Review from the Newbury Weekly News.

Familiarity of being Ernest

Boundary Players: The Importance of Being Earnest, at the William Penney Theatre, Tadley, from Tuesday, May 5, to Saturday, May 9

With such a well-known classic comedy as this, you know pretty much what to expect. Expected are the jokes like: all women become like their mothers, that is their tragedy, no man ever does, that is his!

The wit and smoothness of all the characters, all of them reflecting their creator Oscar Wilde, and the actor playing Lady Bracknell delivering the 'handbag' line in a voice that stops everybody in their tracks, Boundary Players played it pretty much straight ahead, with few variations on the standard production package.

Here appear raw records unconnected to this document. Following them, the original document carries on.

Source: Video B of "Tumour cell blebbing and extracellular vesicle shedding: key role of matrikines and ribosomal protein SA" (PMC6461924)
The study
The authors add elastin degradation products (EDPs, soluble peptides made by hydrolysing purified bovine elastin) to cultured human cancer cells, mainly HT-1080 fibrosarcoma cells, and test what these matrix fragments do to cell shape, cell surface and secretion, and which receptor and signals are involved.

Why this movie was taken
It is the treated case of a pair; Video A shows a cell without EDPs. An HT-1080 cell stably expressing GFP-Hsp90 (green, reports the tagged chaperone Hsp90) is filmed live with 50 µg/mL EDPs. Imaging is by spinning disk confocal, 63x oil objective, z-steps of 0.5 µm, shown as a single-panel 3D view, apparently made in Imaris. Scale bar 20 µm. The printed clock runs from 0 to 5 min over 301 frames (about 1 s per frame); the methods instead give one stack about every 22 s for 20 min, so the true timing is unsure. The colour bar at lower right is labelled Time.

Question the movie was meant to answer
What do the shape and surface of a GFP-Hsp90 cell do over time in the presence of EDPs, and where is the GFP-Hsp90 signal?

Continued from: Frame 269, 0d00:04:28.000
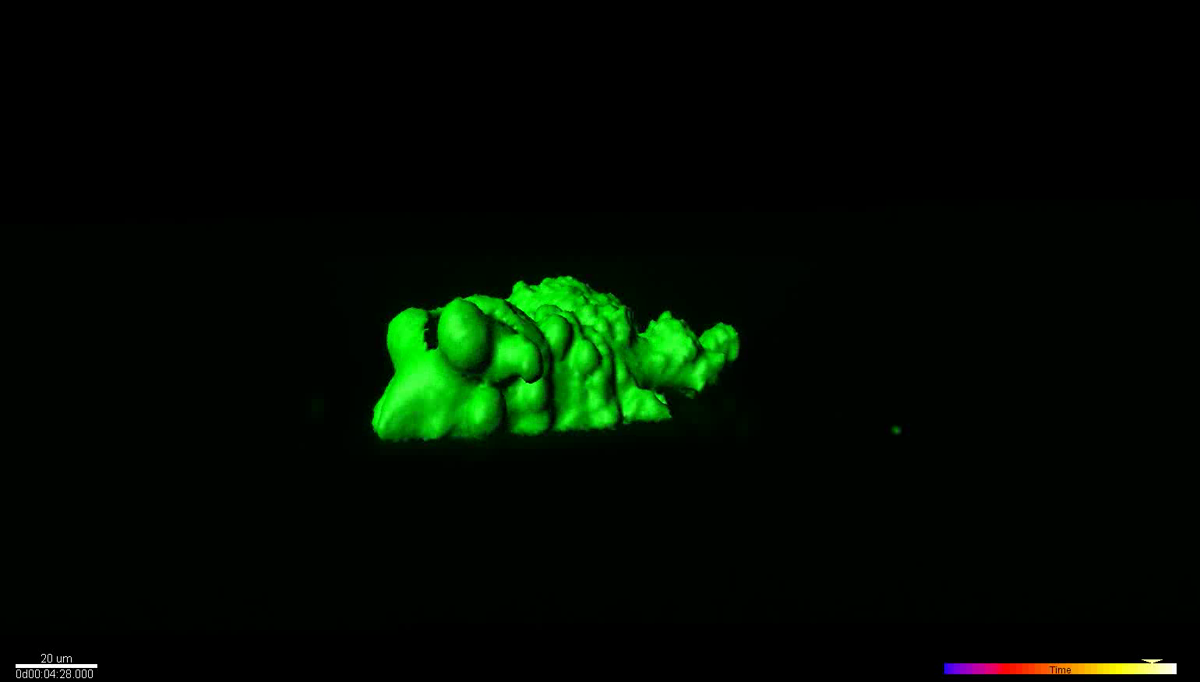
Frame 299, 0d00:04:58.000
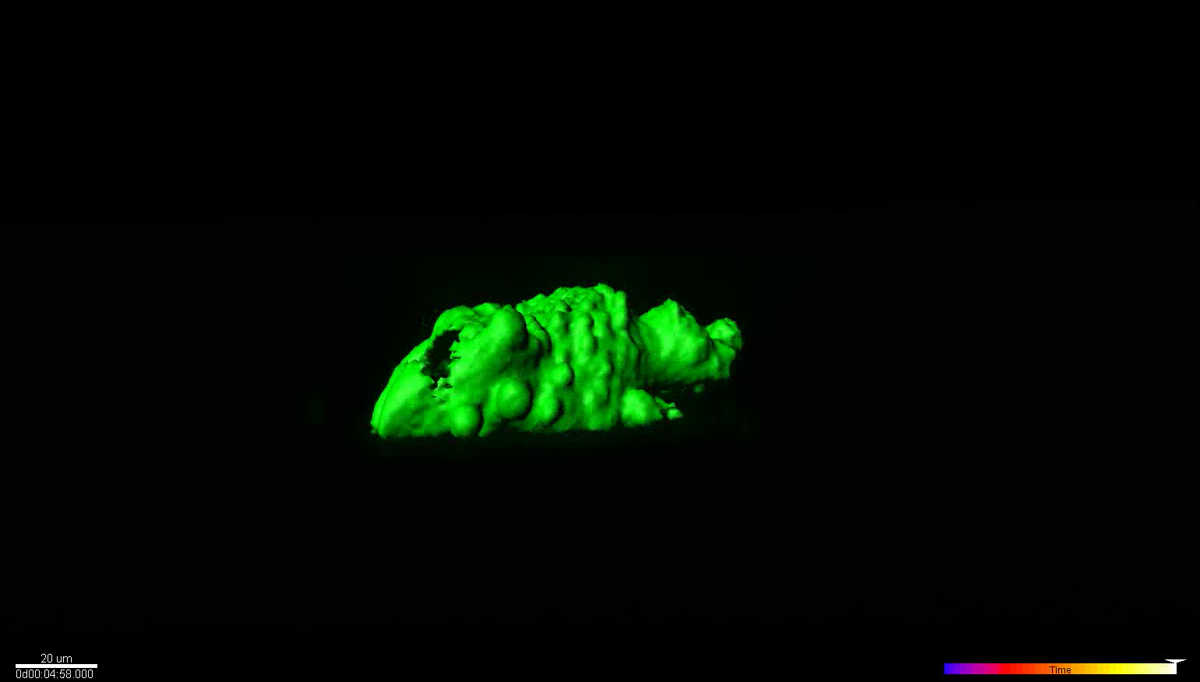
The cell ends the movie as it has cycled throughout, retracting the last burst of tip blebs while opening smaller ones in the recess behind them. The near bleb shifts about 11 µm bodyward and narrows into a shoulder, and the outer one sinks into a ramp as the foot's outer edge stays put. Below, the bleb from clock 260 rounds up to about 9 µm and moves some 8 µm bodyward at a nearly even pace. A second bleb, about 7 µm wide, appears beside it by 284 and follows, again fitting rearward cortical flow and renewed weakness near the foot.

The gap that opened between the outer and near blebs does not close. It lengthens to about 14 µm by 282, narrows to a slit around 288–290, then widens again with ragged edges to a similar length. No large bleb is filling at this time, which weakens my link between gaps and cytosol draining into new blebs; local stretching or thinning is likelier here.

At the rear, the upper extension swells smoothly while the lower process breaks into knobs and small pieces, possibly still joined by dim threads. Distant GFP-Hsp90 specks vanish quickly, so release remains unproven. Blebbing never stops, but this movie alone cannot attribute it to EDPs.

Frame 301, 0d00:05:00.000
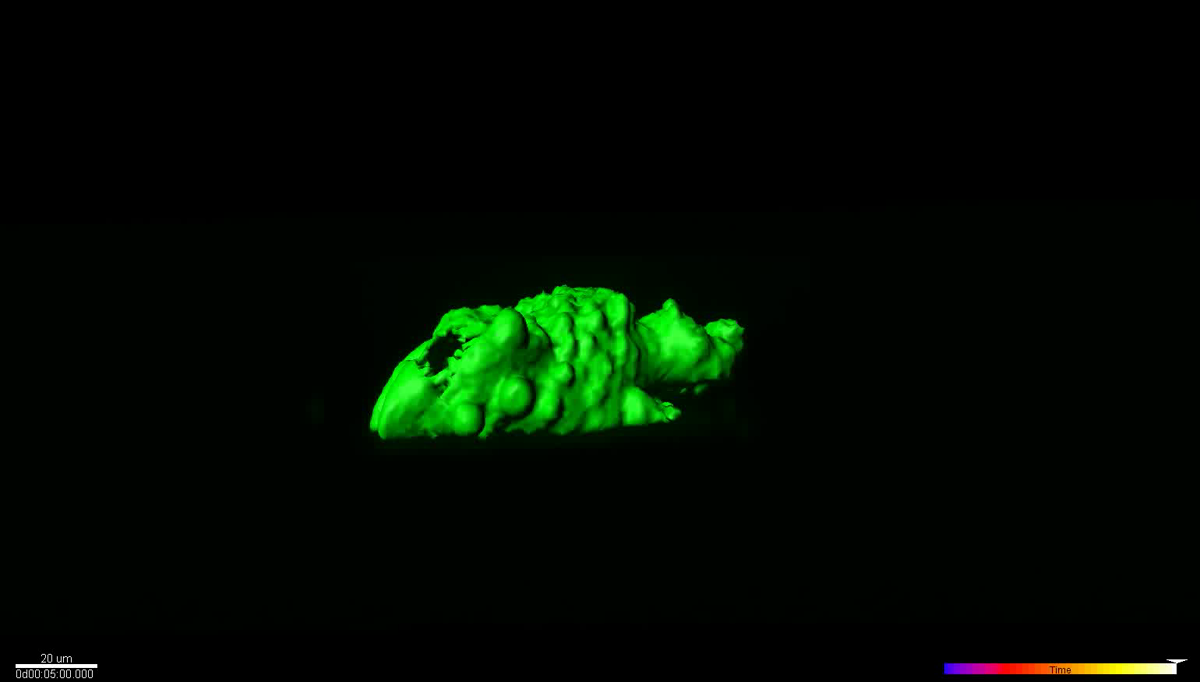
The cell barely changes in these last two clock seconds, so the movie stops mid-cycle rather than at a resting shape. The two foot blebs keep their rounded outlines and roughly 9 and 7 µm widths, while the shoulder left by the older near bleb persists. Inflation has therefore stalled there, probably before cortical contraction has overcome the pressure inside. Along the flank, some knobs join into upright columns and the rounded lobe at the lower rear tapers into the body, small changes consistent with continued retraction.

The ragged tip gap narrows a little from below while the neighbouring blebs hold their shape, which again fits local thinning better than rupture. GFP-Hsp90 remains throughout the body and blebs, with no new release visible. The movie thus shows sustained blebbing in the presence of EDPs; whether EDPs drive it depends on comparison with the untreated cell.

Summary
The HT-1080 cell repeatedly inflates and retracts blebs for the whole clock period. In other cells, actomyosin contraction pressurises the cytosol, membrane bulges where the cortex tears or detaches, and a rebuilt cortex pulls it back (PMC9337749). The sequences here fit that cycle, although actin, myosin and pressure were not measured. Already blebbed at 0:00, the cell raises two large tip domes at 0:41–0:42; the larger reaches about 26 µm tall and flattens by about 1:22. A second large pair opens farther out at 1:07 and 1:11. Giant foot blebs appear at 2:28 and 2:42, reach about 23 µm across, move bodyward and retract by 3:50, when the tip is calmer. Another burst begins at 3:54, and smaller blebs persist at 5:00. New blebs often open beside old ones. Inflation is usually abrupt and retraction usually slower. Meanwhile the cell's visible length falls from roughly 125 to 92 µm, mostly by 1:53. The view stays fixed and the foot moves little, so this is mainly rear retraction.

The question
The movie answers this partly. It clearly shows a GFP-Hsp90 cell in EDPs that stays rough and keeps blebbing: large tip lobes at 0:00, tall domes at 0:53, a giant foot bleb at 3:12 and smaller foot blebs at 5:00. The untreated cell in Video A looks different: it is elongated and low, with ruffled ends and no large rounded blebs. Video 2 shows the same recording from above, with a second blebbing cell bridged to this one, probably the hump seen behind it here. GFP-Hsp90 signal spans the body, rear extensions and blebs, usually from each bleb's first appearance, as cytosolic filling predicts. The opaque rendering cannot separate cytosol from membrane or cell surface, and dilute secretion would be invisible. Isolated specks last a single volume and do not prove release. With blebs present from the start, so few cells and uncertain timing, the contrast with Video A suggests an EDP effect but does not prove it.

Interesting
Blebs of many sizes arise at the foot and travel bodyward while its near edge stays nearly fixed (0:42–0:53, 2:35–2:47, 4:13–4:28). This could mean rearward cortical flow over an anchored base. The movement is clear; the mechanism is moderately likely. Image labelled actin, myosin II and paxillin, then inhibit myosin.

Ragged gaps open and close in the tip's upper surface while neighbouring blebs stay inflated. The first appears before 2:20, widens as the giant bleb fills at 2:28, and from above is still open at about 3:04. Another breaks open with a large bleb at 4:03 and fills by about 4:26, but a third grows until 5:00 as blebs shrink. Local drainage, thinning or a vacuole could drop GFP-Hsp90 below the display threshold; rupture seems less likely. Confidence is low to moderate. Check raw slices with a membrane dye and test entry of an impermeant dye.

The cell shortens, and its lower rear process breaks into knobs and small GFP-Hsp90-positive pieces (4:13–5:00). These could be retraction remnants carrying cytosol, perhaps still tethered. Confidence in true shedding is low. Use a sensitive membrane label, follow fragments in raw stacks, and compare fragment counts with and without EDPs.

Alan Munday and Steve Schollar, as the two leading men, did the jokes and the banter effectively although both looked a little too old for their supposed late-20s. Sue Barham worked hard as Lady Bracknell but lacked a little authority essential for this part and should have learned her lines a little better. Andy Abbott and Richard Mier made the most of the servant roles, which wasn't much but Richard played up the 'no cucumbers to be had, not even for ready money' for all it was worth.

David White and Louise Hayling played the Canon Chasuble and Miss Prism double act quite well but the acting honours went to Emily Browne and Francesca Nunn as the two young ladies, Gwendolyn and Cicely. Both of them looked and sounded just right and they made the most of Wilde's witty dialogue and when necessary they managed to keep perfectly still on stage which the two leading men were never quite able to do.

The only problem with this classic is that everybody knows it so well that audiences start laughing at the beginning of the jokes rather than the punch lines. This happened a lot on Friday evening. But then the play has had thousands of productions since first night in 1895.

The sets were minimal but effective, conveying the places and times reasonably well. Costumes were adequate but, to paraphrase Lady Bracknell, I feel that any more criticism from myself might expose me to comment in the Boundary Players theatre.